Nacido cerca de Leningrado en 1961, comenzó a vivir en Kyiv dos años más tarde, cuando el nuevo trabajo de su padre llevó allí a la familia. Convenido de que tuvo una infancia feliz, ocupado con aficiones de lo más comunes, como coleccionar cactus, suele recordar en sus entrevistas que su primer poema fue dedicado a un hámster. Más concretamente, al superviviente de un trío de hámsteres que fue sufriendo muertes accidentales. Este último, musa primigenia del escritor ucraniano, terminaría por caerse de un balcón.

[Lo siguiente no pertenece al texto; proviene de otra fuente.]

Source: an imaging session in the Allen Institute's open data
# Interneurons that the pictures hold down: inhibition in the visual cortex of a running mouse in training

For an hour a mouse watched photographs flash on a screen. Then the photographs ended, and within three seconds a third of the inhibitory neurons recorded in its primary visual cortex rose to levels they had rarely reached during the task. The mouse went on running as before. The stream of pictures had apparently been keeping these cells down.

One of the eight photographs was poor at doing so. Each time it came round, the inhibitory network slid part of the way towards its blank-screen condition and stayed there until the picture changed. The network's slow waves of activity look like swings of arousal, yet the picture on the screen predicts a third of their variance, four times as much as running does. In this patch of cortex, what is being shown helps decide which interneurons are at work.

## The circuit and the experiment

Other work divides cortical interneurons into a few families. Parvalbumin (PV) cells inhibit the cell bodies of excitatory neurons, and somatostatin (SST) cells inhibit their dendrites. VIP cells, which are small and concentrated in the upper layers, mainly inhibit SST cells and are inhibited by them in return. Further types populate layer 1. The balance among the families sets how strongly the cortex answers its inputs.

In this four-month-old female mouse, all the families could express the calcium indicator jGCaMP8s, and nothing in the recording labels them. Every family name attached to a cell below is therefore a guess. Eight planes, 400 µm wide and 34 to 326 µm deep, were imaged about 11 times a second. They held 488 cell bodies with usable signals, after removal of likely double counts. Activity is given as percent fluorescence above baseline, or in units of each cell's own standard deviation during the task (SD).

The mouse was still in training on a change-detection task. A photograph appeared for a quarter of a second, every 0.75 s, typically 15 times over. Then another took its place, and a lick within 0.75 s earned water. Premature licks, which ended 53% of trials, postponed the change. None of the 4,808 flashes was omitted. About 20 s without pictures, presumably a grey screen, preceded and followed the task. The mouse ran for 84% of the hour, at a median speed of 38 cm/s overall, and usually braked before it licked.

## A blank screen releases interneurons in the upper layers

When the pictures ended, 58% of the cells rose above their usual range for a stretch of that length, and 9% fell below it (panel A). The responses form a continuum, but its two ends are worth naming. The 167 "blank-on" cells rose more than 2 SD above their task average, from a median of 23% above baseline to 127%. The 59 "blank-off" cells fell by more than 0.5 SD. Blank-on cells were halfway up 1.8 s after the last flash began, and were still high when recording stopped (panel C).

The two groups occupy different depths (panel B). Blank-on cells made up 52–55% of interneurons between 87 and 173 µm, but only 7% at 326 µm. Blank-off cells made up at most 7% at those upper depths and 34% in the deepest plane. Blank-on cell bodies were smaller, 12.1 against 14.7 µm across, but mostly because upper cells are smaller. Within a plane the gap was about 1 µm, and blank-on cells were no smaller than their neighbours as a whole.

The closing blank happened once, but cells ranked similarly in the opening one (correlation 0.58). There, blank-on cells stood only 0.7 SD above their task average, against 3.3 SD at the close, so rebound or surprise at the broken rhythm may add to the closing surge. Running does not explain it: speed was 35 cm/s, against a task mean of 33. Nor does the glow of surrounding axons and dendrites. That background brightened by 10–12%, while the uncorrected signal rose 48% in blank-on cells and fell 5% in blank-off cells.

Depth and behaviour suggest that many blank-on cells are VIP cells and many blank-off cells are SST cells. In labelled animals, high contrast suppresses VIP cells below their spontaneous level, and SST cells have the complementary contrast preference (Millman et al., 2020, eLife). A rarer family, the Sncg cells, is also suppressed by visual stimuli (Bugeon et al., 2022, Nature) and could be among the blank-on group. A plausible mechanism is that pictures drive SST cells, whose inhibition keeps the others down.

Si bien los animales están presentes a lo largo de toda su obra, y ya gozaba de cierto éxito en ventas, fue en 1997 cuando Muerte con Pingüino le haría saltar al mercado internacional. No sin antes haber sufrido todo tipo de rechazos no necesariamente corteses. Y es que la literatura de Kurkov no es muy ortodoxa. Su estilo es llano, de prosa sencilla pero punzante. Muerte con Pingüino nos narra en tercera persona la vida de Viktor, un año después de que decidiera adoptar a Misha, un pingüino proveniente del zoo.

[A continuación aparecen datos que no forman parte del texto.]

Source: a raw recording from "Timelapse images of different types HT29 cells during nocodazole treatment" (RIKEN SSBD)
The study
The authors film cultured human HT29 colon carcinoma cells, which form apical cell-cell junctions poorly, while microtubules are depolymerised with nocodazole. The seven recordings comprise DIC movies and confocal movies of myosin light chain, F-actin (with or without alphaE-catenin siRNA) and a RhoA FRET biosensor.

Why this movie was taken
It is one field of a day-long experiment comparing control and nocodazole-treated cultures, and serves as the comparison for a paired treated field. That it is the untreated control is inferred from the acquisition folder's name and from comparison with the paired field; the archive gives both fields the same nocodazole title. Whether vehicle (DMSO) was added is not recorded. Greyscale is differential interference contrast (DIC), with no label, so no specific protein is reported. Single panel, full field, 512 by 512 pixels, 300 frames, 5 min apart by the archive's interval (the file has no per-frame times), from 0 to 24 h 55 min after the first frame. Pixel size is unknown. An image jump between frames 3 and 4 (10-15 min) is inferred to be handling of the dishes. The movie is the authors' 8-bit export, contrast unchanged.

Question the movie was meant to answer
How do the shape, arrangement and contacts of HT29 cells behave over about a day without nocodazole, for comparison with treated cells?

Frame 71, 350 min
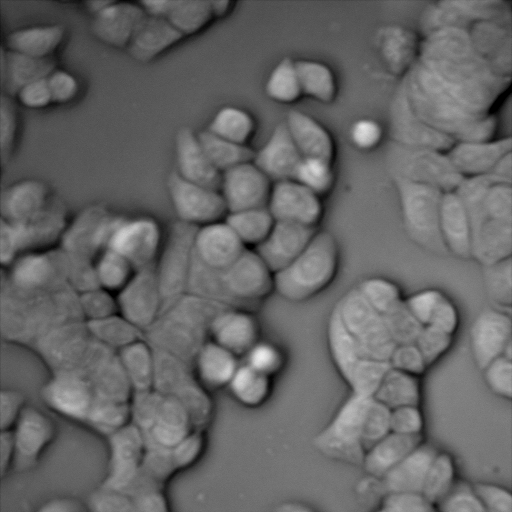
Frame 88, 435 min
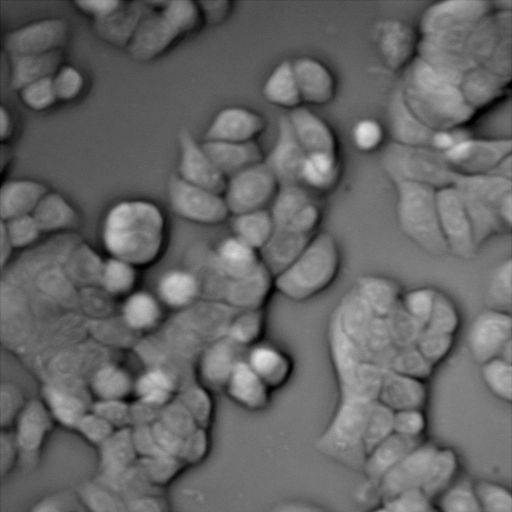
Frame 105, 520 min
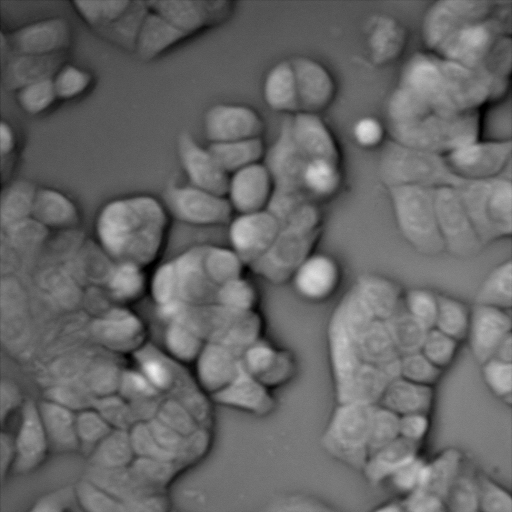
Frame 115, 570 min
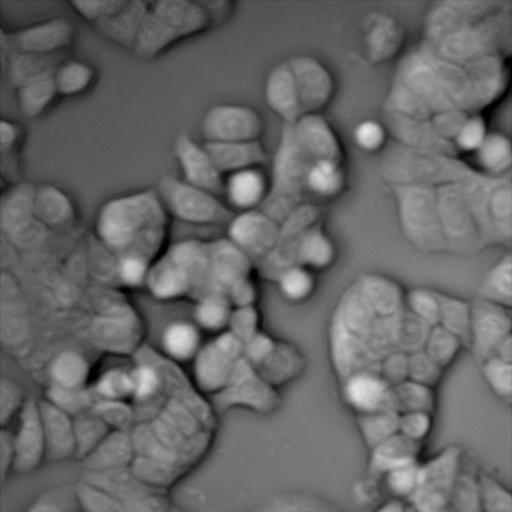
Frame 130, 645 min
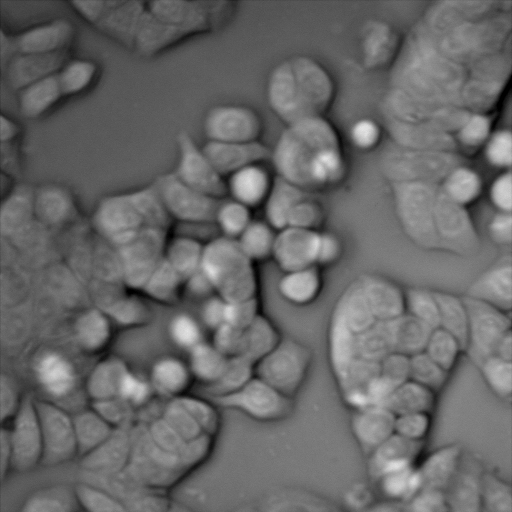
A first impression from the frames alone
One control island stays compact and smooth-edged for about 9 h, then fails within about 40 min. Seen: the ring becomes a smooth-contoured cluster by about 255 min and keeps a smooth outer edge until 790 min while it widens and joins its right neighbour. By 810 min one cell is out and another is doming, and both are balls by 830 min. This matters for the control question because the compaction is reversible but not brief. Inference: a slow load or ageing of contacts with sudden yielding, or a mitotic trigger at the margin, would give this asymmetry between long stability and fast failure.

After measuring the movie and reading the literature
Dividing cells open a long-smooth cell island edge
One clump of untreated colon cancer cells kept a smooth outer edge for hours and then opened within minutes as two neighbouring cells rounded up, at least one of which then divided, so ordinary cell division explains the break better than worn-out contacts.

Not testable here: whether the two cells were mitotic when they rounded (no DNA label), and whether contacts were under load. Not counted: edge openings in all islands. The account rests on one island in the control and one matching event in the nocodazole field.

Untreated HT29 islands hold together loosely, and cells that divide lift out of the layer and come back. The question is whether this island opened because contacts aged or because cells rounded to divide.

The sudden step is real. The left margin stayed nearly straight up to frame 160 (795 min; tortuosity 1.05-1.07) and broke within two frames (1.34 at 162). Focus and drift do not explain it, the movie is full-field with no projection or averaging reported, and excerpting cannot make it, since every 5-min frame was viewed. The 8-bit export has almost no saturation. DIC brightness does not measure height, so doming is inferred from shape.

The description needed correction. A waist persisted at 255 min, so the failing segment was smooth for about 7 h, not 9. A lower-left edge cell also balled up at 535 min and was back in a smooth edge by about 665 min. Thus 1 of 2 edge roundings in this island opened it: rounding is not sufficient.

The opening starts one row inside: a second-row cell withdraws, leaving a dark crescent at frames 159-160; then the curved margin cell lets go at both ends and balls up. The margin ball clearly splits 95 min later. The inner ball shows a midline cleft, but its two daughters cannot be told from its neighbour's. Among 13 other flat-to-ball cells followed, 7 clearly split, 3 probably and 3 were unclear.

So division is the better explanation, with passive recoil of the margin cell a live contributor. The first reader had named a mitotic trigger as one option, hence partly supported. Against it stand the healed earlier rounding and a slowly darkening hole inside the island, which leave some room for local weakening.

The nocodazole field shows a matching event: an edge cell rounds in about 20 min, leaves a slot, and a neighbour follows.

The source paper already says cells in nocodazole stay firmly adherent unless they enter the mitotic cycle. MDCK studies report mitotic cells leaving confinement and returning, and straining neighbour contacts. The kind of behaviour is known.

A possible lead is that neighbours round in succession; the test was mixed across six settings and unchecked by eye. A DNA-labelled movie with lineage tracking would decide it: no excess among non-sister neighbours would refute it.

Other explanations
1. Slow load or contact ageing with sudden yielding, mitosis incidental: about 10%. For: step after hours of stability; interior hole near x~385, y~425 darkened (minimum 66 at frame 130 to 15 at 157); an earlier edge rounding did not open the island. Against: the released margin cell divides 95 min later; the margin outline does not loosen first; the hole is some 40-50 px from the crescent and eased as the edge opened.

2. Mixed, overlapping the main explanation, about 25% as a contribution: the inner cell rounds and withdraws, the curved margin cell recoils passively and divides later. For: order inner then margin; release in one to two frames. Against: nothing decisive; DIC cannot tell passive from mitotic rounding at onset, and PMC10165398 reports the two follow similar paths.

3. Death or extrusion: <3%. The margin cell splits and the bodies join the cluster.

4. Focus, drift or editing artefact: <2%.

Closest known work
Nearest: PMC5705652 (opened, partly read). Same: HT29 cells, same dataset; mitotic rounding ends the adhesive state. Differs: stated for nocodazole, without edge timing or control islands. 

PMC4696517 (opened, passages). Same: epithelial (MDCK) cells leave confinement to divide and daughters return. Differs: micropillars, no island edge.

PMC11744050 (opened, passages). Same: mitotic cells strain contacts with neighbours and leaks occur (it also cites Monster 2021 on gaps; that paper was not found or opened). Differs: confluent MDCK sheet, small leaks.

PMC10165398 (opened, passages): HeLa rounding in mitosis or after forced detachment looks alike over about 15 min. Bears on the passive-recoil rival.

PMC7132200 (abstract only): E-cadherin lowered in mitotic rounding in fly epithelium.

Left as new: only the description of one edge opening, inner cell first, in an untreated HT29 island.

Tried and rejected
First margin trace (first strong gradient per row) jumped to wrong edges and showed no step at the break; discarded because overlays showed it missing the margin. First blob tracker picked up flat cells. Second tracker used only to choose events to view, since it also catches daughters and floating balls. Wide fixed-position crops narrowed my earlier claim: 7 of 13 followed roundings clearly split, 3 probably, 3 unclear, and the inner cell's division fell from shown to probable. Clustering test kept as a lead only. Not done: compact lifetimes for all islands, count of all edge openings, lineage of the two cells.

Viktor es un escritor fracasado, que apenas logra terminar historias cortas, siempre persiguiendo una inspiración que parece huir de él. Vive solo con Misha, en Kyiv. Un afortunado día encuentra un buen trabajo en un periódico: se dedicará a escribir estelas. Parece tener un talento especial para ello, y además está suficientemente bien pagado, el único problema o detalle sin importancia es que las estelas son de gente que aún no ha muerto. Este aparente sinsentido y la evolución de su vida personal serán los misterios narrados por Kurkov, haciendo uso de capítulos muy breves, a menudo de dos o tres páginas.

Es una historia llena de los pesimismos y optimismos propios de una vida de baja estofa. Cercano a la novela negra, tiende más hacia un humor oscuro; sin cinismo o la intención de rozar el mal gusto lo más mínimo, simplemente es una comedia que surge de las dificultades simples y orgánicas de la vida. Es una sátira existencialista, que permanece en el plano realista de la historia por más absurdas que pudieran parecer determinadas situaciones.

Es verosímil porque el mundo del que nace la historia es más inverosímil. Nos sitúa en una Ucrania de los años noventa, que aún adolece de un sistema de corrupciones que impregna todo el ámbito social. Las reglas para sobrevivir y relacionarse distan mucho de las que, debido a la distancia en términos de espacio y tiempo, podemos conocer aquí y ahora. Viktor es por momentos un personaje tan entrañable como incomprensible. En ocasiones tanto el ritmo como las escenas parecen sacadas de una obra de teatro, lo que favorece la conexión entre personajes que, de otra forma, serían mundos inconexos formando un collage.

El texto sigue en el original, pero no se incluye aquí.